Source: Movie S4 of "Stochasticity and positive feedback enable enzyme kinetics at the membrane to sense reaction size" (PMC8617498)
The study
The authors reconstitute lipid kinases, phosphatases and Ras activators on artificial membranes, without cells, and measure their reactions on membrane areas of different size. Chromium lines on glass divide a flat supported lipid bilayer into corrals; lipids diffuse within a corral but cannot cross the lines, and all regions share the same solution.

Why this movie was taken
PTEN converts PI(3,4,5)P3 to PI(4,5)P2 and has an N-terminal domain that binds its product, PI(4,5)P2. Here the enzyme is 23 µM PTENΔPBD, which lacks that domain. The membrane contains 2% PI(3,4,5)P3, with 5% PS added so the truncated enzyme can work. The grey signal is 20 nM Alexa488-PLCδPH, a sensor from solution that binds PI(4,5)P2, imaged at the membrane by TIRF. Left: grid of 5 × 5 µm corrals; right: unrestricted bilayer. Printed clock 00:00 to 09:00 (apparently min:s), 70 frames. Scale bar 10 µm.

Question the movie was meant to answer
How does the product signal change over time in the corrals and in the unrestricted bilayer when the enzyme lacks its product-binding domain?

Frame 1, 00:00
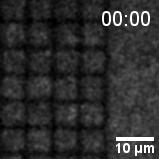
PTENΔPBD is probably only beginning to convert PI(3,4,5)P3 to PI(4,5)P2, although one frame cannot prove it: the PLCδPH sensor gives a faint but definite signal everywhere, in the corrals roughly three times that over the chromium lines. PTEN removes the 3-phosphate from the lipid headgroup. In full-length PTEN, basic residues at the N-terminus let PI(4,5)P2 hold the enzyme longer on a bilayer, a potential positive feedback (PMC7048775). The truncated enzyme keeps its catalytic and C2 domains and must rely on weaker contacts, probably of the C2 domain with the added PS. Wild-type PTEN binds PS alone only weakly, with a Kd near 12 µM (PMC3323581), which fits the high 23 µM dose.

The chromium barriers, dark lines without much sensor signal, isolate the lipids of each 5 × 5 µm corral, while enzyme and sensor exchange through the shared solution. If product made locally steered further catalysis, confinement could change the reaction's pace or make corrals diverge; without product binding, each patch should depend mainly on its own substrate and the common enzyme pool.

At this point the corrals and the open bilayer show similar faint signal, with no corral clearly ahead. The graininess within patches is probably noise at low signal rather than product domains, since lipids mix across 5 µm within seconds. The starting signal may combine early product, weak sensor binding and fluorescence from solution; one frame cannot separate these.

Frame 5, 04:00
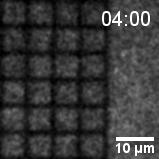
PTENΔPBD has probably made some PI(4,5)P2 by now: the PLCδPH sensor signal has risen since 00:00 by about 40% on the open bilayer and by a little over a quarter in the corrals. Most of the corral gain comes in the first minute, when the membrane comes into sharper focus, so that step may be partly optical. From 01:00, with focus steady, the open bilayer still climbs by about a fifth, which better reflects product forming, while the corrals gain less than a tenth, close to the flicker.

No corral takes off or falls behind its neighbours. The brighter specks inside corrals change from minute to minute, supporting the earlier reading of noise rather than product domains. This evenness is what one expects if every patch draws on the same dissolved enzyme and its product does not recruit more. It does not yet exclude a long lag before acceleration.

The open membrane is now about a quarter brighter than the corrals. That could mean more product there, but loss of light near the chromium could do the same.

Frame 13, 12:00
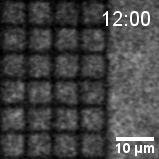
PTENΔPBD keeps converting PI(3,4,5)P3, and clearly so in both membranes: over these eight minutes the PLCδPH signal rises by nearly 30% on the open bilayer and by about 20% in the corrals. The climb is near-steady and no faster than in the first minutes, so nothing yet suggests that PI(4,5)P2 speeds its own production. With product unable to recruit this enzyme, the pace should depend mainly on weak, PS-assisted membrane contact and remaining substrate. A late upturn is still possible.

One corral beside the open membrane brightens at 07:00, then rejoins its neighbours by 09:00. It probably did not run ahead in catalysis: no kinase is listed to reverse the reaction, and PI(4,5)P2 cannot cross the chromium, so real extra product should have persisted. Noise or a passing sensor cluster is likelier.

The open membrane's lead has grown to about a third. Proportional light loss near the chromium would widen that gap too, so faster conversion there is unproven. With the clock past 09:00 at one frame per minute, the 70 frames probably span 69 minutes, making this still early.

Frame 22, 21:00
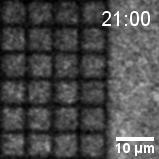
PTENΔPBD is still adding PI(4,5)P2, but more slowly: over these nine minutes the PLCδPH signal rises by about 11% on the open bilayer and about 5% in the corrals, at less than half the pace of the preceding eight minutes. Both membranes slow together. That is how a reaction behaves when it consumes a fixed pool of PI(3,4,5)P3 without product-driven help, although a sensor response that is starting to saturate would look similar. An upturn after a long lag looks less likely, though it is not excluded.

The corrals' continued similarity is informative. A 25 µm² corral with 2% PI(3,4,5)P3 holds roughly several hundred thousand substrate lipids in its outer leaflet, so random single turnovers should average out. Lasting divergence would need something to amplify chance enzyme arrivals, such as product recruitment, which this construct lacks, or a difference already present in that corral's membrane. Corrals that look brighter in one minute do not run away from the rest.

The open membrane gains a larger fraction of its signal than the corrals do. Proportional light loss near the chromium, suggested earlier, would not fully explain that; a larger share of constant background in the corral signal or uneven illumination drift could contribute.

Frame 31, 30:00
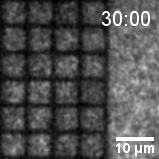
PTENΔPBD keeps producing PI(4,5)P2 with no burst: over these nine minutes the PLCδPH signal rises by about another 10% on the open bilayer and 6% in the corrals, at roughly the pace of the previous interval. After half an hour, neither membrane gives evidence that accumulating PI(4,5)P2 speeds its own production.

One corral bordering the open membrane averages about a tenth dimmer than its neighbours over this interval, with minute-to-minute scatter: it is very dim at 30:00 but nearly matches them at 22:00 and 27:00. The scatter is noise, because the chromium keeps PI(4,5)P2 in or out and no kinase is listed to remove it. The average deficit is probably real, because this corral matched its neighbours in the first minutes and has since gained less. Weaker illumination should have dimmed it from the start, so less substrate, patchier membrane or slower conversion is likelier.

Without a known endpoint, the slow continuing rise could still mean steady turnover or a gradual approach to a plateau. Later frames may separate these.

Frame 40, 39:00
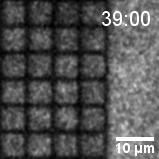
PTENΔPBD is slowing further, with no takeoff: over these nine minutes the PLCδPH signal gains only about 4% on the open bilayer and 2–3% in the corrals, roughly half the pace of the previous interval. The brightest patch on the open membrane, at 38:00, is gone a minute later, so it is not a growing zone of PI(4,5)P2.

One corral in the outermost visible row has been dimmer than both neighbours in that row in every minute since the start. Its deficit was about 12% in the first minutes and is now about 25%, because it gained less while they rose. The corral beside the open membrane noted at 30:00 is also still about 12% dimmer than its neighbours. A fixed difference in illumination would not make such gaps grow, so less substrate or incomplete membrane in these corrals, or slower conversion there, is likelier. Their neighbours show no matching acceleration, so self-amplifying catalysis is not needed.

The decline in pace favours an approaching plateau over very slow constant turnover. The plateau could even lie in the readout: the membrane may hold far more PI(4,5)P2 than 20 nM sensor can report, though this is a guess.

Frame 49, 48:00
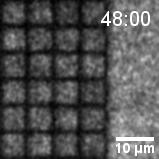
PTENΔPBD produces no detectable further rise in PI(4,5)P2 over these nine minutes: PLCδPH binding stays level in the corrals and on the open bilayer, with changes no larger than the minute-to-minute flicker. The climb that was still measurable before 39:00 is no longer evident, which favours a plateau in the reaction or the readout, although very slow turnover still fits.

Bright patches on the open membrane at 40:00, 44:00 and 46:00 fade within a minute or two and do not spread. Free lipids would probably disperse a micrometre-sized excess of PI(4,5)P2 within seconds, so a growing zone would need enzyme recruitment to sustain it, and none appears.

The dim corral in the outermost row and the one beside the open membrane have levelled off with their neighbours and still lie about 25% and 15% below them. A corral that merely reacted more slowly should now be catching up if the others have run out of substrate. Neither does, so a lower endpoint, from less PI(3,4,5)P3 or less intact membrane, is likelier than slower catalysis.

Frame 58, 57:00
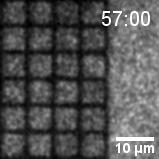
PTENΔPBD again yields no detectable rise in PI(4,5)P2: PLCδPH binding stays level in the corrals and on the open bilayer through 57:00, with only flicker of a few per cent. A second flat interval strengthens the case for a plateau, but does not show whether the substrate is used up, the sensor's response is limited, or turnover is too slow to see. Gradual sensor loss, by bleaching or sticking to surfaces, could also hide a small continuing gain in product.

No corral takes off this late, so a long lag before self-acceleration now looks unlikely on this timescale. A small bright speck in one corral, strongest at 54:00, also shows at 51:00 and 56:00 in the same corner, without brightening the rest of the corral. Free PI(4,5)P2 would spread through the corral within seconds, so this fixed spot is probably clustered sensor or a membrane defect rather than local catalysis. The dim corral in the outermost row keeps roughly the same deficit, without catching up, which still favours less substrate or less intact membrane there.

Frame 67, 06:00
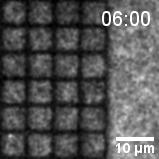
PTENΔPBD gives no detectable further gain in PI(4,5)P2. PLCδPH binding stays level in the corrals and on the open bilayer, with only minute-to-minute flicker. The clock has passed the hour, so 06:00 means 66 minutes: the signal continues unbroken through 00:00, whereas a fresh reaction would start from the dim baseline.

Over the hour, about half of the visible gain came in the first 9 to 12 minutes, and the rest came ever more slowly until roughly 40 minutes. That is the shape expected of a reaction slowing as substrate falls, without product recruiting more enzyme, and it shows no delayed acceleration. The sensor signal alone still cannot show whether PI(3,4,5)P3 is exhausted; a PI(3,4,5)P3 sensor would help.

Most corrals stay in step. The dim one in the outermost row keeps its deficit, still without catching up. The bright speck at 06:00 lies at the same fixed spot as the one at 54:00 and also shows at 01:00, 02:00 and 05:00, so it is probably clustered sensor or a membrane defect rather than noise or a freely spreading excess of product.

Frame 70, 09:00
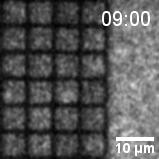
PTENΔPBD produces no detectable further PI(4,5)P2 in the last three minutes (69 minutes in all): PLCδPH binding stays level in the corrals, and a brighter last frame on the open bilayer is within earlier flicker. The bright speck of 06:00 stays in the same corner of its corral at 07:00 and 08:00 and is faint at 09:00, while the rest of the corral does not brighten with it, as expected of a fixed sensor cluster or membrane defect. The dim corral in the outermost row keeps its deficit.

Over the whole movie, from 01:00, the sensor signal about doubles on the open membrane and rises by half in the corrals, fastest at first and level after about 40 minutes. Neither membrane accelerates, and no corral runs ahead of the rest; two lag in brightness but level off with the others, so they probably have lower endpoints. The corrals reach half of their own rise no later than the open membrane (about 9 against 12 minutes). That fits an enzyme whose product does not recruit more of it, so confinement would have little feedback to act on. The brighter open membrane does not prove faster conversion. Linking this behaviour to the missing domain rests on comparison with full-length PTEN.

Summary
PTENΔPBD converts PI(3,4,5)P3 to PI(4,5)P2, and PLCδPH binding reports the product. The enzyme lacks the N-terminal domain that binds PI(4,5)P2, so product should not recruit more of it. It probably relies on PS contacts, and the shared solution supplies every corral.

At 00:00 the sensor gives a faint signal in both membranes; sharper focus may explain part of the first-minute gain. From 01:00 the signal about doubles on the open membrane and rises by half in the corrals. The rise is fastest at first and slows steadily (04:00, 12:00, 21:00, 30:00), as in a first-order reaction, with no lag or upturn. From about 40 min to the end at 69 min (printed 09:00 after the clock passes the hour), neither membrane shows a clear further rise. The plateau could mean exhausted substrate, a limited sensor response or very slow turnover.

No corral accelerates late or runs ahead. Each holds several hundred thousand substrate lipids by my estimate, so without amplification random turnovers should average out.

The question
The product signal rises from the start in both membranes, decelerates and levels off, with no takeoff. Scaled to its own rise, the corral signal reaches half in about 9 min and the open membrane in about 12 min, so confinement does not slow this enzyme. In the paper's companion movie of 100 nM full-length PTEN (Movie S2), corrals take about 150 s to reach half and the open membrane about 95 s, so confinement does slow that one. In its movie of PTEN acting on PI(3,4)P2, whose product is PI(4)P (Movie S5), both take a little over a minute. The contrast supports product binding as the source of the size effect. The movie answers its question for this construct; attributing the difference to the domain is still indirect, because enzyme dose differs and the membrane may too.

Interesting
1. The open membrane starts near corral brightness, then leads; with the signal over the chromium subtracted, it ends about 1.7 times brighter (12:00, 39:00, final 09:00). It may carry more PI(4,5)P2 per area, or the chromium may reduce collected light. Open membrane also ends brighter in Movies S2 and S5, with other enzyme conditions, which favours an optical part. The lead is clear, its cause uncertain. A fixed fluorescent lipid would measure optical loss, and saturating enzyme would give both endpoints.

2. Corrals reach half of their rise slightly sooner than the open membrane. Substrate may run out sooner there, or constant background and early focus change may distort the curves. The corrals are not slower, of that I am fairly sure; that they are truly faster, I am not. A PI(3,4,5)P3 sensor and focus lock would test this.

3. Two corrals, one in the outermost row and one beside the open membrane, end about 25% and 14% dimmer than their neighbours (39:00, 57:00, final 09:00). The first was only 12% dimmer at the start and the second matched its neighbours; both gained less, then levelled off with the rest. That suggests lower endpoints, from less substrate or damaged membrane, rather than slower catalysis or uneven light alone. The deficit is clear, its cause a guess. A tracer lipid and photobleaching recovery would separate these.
★ ★ ★ ★ ★
> _EXERCISE OBJECTIVE_: Please take the lines from the beginning of the data above through the line holding "PTENΔPBD is probably" and transcribe them exactly, without any pictures.

> _REPLY TO THE TASK_:
Source: Movie S4 of "Stochasticity and positive feedback enable enzyme kinetics at the membrane to sense reaction size" (PMC8617498)
The study
The authors reconstitute lipid kinases, phosphatases and Ras activators on artificial membranes, without cells, and measure their reactions on membrane areas of different size. Chromium lines on glass divide a flat supported lipid bilayer into corrals; lipids diffuse within a corral but cannot cross the lines, and all regions share the same solution.

Why this movie was taken
PTEN converts PI(3,4,5)P3 to PI(4,5)P2 and has an N-terminal domain that binds its product, PI(4,5)P2. Here the enzyme is 23 µM PTENΔPBD, which lacks that domain. The membrane contains 2% PI(3,4,5)P3, with 5% PS added so the truncated enzyme can work. The grey signal is 20 nM Alexa488-PLCδPH, a sensor from solution that binds PI(4,5)P2, imaged at the membrane by TIRF. Left: grid of 5 × 5 µm corrals; right: unrestricted bilayer. Printed clock 00:00 to 09:00 (apparently min:s), 70 frames. Scale bar 10 µm.

Question the movie was meant to answer
How does the product signal change over time in the corrals and in the unrestricted bilayer when the enzyme lacks its product-binding domain?

Frame 1, 00:00
PTENΔPBD is probably only beginning to convert PI(3,4,5)P3 to PI(4,5)P2, although one frame cannot prove it: the PLCδPH sensor gives a faint but definite signal everywhere, in the corrals roughly three times that over the chromium lines. PTEN removes the 3-phosphate from the lipid headgroup. In full-length PTEN, basic residues at the N-terminus let PI(4,5)P2 hold the enzyme longer on a bilayer, a potential positive feedback (PMC7048775). The truncated enzyme keeps its catalytic and C2 domains and must rely on weaker contacts, probably of the C2 domain with the added PS. Wild-type PTEN binds PS alone only weakly, with a Kd near 12 µM (PMC3323581), which fits the high 23 µM dose.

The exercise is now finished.